- _Instructions for the task_: Would you please transcribe the listing exactly, with no images?

- _Source data_:
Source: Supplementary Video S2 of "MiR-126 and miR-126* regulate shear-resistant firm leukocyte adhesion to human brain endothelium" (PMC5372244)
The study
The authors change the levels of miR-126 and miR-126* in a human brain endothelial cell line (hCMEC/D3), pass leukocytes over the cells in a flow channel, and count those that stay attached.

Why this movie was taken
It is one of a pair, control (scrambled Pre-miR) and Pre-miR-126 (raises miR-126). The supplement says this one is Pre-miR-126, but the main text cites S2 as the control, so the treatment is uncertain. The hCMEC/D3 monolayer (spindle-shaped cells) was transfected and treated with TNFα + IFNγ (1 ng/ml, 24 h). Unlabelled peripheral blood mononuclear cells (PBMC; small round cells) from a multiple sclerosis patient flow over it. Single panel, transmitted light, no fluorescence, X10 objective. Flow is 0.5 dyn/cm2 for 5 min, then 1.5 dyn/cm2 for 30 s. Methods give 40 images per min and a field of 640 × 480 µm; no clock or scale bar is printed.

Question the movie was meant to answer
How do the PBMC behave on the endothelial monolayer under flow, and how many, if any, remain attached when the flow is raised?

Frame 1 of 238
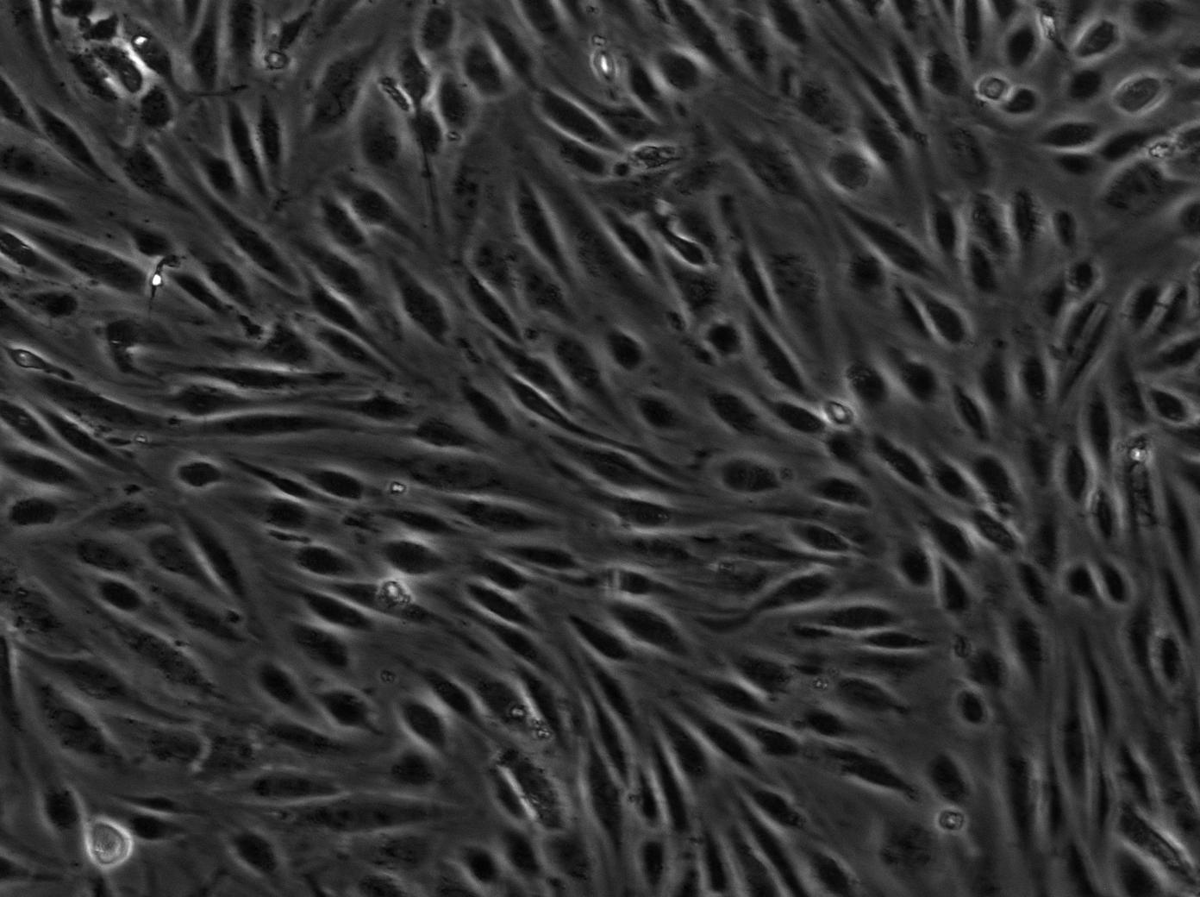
The brain endothelium here is a confluent hCMEC/D3 monolayer, a model of the vessel wall that normally keeps most leukocytes out of the brain. Its spindle-shaped cells lie edge to edge in locally aligned swirls, with no large gaps, so the sheet appears to have survived transfection and 24 h of TNFα + IFNγ largely intact. In other work, these cytokines make endothelium display E-selectin, VCAM-1 and ICAM-1 and release chemokines. Selectins, and VCAM-1 through α4β1 integrin, slow passing leukocytes; chemokines then activate their integrins, which grip VCAM-1 and ICAM-1 firmly enough to resist flow. miR-126 is known to repress VCAM-1, so raising it should leave fewer holds, but whether this monolayer received Pre-miR-126 or the control is uncertain. None of these molecules is visible in this unlabelled movie.

The patient's PBMC will test the surface: low shear gives them time to bind, and the threefold rise then challenges those bonds. For now the endothelium is essentially bare. The few scattered small, refractile round bodies could be early PBMC, but some are irregular or granular and are probably dying endothelial cells or fragments. Only their later movement can distinguish them, so they form the baseline against which new arrivals must be counted.

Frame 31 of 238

- _Result_:
Source: Supplementary Video S2 of "MiR-126 and miR-126* regulate shear-resistant firm leukocyte adhesion to human brain endothelium" (PMC5372244)
The study
The authors change the levels of miR-126 and miR-126* in a human brain endothelial cell line (hCMEC/D3), pass leukocytes over the cells in a flow channel, and count those that stay attached.

Why this movie was taken
It is one of a pair, control (scrambled Pre-miR) and Pre-miR-126 (raises miR-126). The supplement says this one is Pre-miR-126, but the main text cites S2 as the control, so the treatment is uncertain. The hCMEC/D3 monolayer (spindle-shaped cells) was transfected and treated with TNFα + IFNγ (1 ng/ml, 24 h). Unlabelled peripheral blood mononuclear cells (PBMC; small round cells) from a multiple sclerosis patient flow over it. Single panel, transmitted light, no fluorescence, X10 objective. Flow is 0.5 dyn/cm2 for 5 min, then 1.5 dyn/cm2 for 30 s. Methods give 40 images per min and a field of 640 × 480 µm; no clock or scale bar is printed.

Question the movie was meant to answer
How do the PBMC behave on the endothelial monolayer under flow, and how many, if any, remain attached when the flow is raised?

Frame 1 of 238
The brain endothelium here is a confluent hCMEC/D3 monolayer, a model of the vessel wall that normally keeps most leukocytes out of the brain. Its spindle-shaped cells lie edge to edge in locally aligned swirls, with no large gaps, so the sheet appears to have survived transfection and 24 h of TNFα + IFNγ largely intact. In other work, these cytokines make endothelium display E-selectin, VCAM-1 and ICAM-1 and release chemokines. Selectins, and VCAM-1 through α4β1 integrin, slow passing leukocytes; chemokines then activate their integrins, which grip VCAM-1 and ICAM-1 firmly enough to resist flow. miR-126 is known to repress VCAM-1, so raising it should leave fewer holds, but whether this monolayer received Pre-miR-126 or the control is uncertain. None of these molecules is visible in this unlabelled movie.

The patient's PBMC will test the surface: low shear gives them time to bind, and the threefold rise then challenges those bonds. For now the endothelium is essentially bare. The few scattered small, refractile round bodies could be early PBMC, but some are irregular or granular and are probably dying endothelial cells or fragments. Only their later movement can distinguish them, so they form the baseline against which new arrivals must be counted.

Frame 31 of 238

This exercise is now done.